▶ Task prompt
From the records below, pull each line that has "axons".
[The data Boundary: Start]
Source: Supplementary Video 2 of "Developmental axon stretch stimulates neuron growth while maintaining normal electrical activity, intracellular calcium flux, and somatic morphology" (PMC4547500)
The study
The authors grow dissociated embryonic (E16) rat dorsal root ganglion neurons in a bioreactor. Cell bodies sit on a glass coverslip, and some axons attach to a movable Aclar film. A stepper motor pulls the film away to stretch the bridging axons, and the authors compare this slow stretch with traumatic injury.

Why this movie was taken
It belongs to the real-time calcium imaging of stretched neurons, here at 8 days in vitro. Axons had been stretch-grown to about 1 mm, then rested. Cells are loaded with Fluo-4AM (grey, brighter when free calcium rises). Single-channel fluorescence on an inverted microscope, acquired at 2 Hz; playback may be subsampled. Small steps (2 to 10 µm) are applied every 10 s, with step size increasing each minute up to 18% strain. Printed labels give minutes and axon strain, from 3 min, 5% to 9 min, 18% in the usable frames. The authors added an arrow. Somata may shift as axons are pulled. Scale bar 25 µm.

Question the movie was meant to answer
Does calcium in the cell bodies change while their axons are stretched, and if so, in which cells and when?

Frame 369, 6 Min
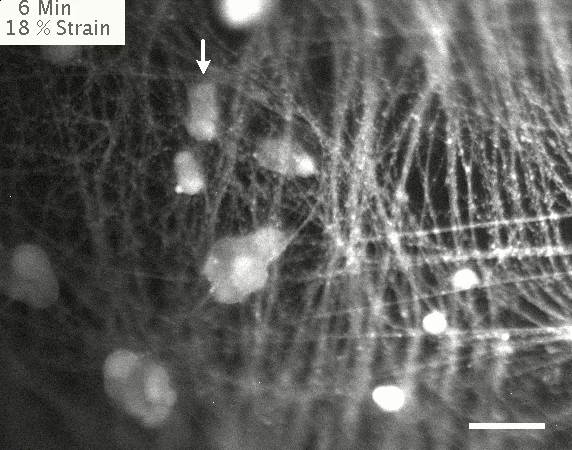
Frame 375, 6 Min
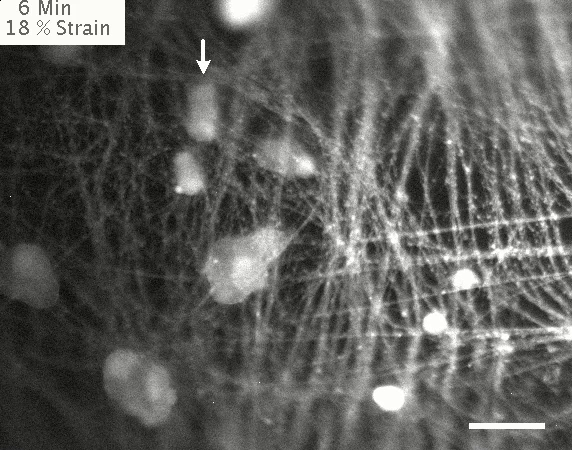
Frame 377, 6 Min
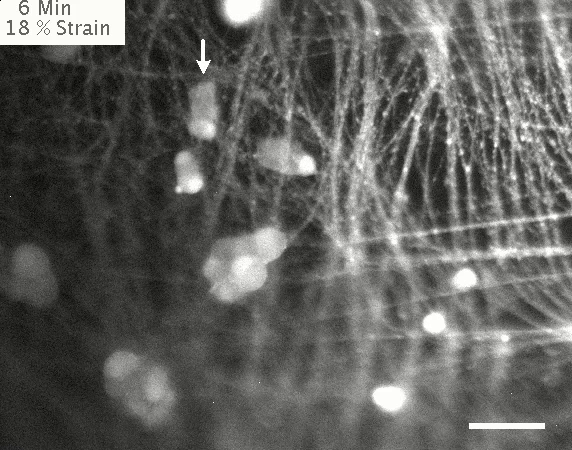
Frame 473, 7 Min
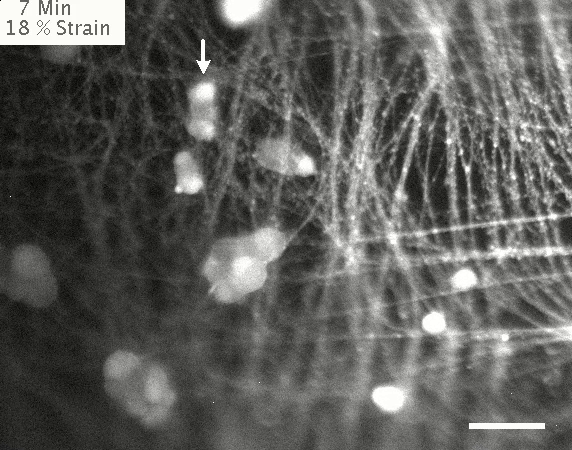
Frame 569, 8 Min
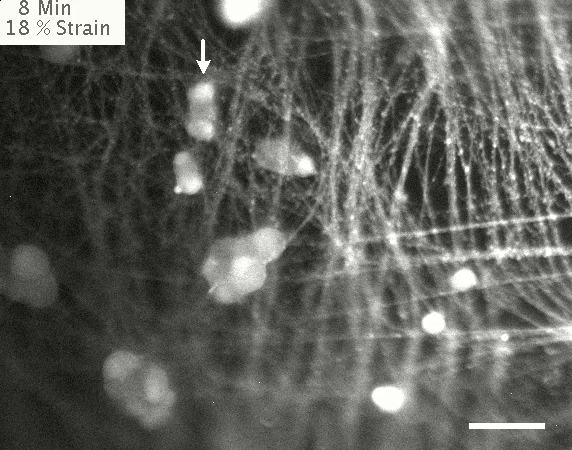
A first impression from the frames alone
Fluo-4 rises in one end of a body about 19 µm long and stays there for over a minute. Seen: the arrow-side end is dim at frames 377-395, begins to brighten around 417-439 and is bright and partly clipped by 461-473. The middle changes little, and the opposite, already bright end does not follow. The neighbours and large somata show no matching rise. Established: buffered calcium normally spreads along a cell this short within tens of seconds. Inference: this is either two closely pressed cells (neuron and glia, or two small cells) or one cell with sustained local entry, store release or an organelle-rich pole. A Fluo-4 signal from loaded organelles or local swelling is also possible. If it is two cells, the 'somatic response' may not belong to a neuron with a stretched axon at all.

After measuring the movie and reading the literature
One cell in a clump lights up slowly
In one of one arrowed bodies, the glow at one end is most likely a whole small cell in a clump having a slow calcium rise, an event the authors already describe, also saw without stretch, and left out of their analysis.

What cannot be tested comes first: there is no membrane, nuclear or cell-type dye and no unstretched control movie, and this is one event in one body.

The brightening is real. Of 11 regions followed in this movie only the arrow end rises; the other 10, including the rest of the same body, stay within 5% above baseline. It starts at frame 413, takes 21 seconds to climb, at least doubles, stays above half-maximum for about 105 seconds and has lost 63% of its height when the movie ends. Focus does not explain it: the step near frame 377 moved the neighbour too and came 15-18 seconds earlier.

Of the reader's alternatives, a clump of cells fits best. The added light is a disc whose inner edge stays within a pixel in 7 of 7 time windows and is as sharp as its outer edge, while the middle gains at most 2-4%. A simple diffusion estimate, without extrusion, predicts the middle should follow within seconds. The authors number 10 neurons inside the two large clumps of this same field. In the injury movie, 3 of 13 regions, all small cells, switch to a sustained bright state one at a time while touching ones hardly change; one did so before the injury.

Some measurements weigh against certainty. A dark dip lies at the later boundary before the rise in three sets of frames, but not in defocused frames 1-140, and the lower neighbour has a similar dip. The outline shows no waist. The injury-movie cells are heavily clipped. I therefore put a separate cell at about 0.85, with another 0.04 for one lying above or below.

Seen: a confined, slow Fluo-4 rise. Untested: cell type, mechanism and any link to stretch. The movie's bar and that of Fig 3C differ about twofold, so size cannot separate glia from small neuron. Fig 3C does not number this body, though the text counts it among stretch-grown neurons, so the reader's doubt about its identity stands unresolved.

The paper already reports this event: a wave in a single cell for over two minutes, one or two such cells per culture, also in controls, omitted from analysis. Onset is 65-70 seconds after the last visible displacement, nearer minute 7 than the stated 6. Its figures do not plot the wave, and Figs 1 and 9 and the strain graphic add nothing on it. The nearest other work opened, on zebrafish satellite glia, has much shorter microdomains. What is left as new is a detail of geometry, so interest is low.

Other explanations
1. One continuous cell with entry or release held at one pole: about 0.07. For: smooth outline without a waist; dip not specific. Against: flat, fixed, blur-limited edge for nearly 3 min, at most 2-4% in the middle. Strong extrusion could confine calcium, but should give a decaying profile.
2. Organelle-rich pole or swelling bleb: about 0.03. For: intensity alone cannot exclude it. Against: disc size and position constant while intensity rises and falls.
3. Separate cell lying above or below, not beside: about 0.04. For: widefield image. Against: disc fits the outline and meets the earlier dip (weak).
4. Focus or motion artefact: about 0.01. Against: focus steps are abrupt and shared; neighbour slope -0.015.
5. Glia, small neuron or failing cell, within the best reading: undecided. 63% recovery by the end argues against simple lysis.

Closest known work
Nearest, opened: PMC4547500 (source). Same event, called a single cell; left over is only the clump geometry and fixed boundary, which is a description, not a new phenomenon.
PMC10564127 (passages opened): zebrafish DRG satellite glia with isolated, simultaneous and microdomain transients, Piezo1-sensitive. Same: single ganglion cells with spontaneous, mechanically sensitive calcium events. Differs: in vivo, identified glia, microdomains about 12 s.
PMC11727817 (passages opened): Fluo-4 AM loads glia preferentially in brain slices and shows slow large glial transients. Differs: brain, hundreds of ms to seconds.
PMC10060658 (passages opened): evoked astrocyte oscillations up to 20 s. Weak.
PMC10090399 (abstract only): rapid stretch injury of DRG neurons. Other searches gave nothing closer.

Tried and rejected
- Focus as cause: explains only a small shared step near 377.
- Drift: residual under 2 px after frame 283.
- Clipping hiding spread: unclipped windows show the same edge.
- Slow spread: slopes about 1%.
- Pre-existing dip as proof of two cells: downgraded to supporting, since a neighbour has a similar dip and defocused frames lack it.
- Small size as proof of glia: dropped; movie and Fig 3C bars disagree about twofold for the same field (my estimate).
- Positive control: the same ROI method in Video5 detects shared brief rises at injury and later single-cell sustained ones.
[The data Boundary: End]
▶ Answer space
The authors grow dissociated embryonic (E16) rat dorsal root ganglion neurons in a bioreactor. Cell bodies sit on a glass coverslip, and some axons attach to a movable Aclar film. A stepper motor pulls the film away to stretch the bridging axons, and the authors compare this slow stretch with traumatic injury.
It belongs to the real-time calcium imaging of stretched neurons, here at 8 days in vitro. Axons had been stretch-grown to about 1 mm, then rested. Cells are loaded with Fluo-4AM (grey, brighter when free calcium rises). Single-channel fluorescence on an inverted microscope, acquired at 2 Hz; playback may be subsampled. Small steps (2 to 10 µm) are applied every 10 s, with step size increasing each minute up to 18% strain. Printed labels give minutes and axon strain, from 3 min, 5% to 9 min, 18% in the usable frames. The authors added an arrow. Somata may shift as axons are pulled. Scale bar 25 µm.
Does calcium in the cell bodies change while their axons are stretched, and if so, in which cells and when?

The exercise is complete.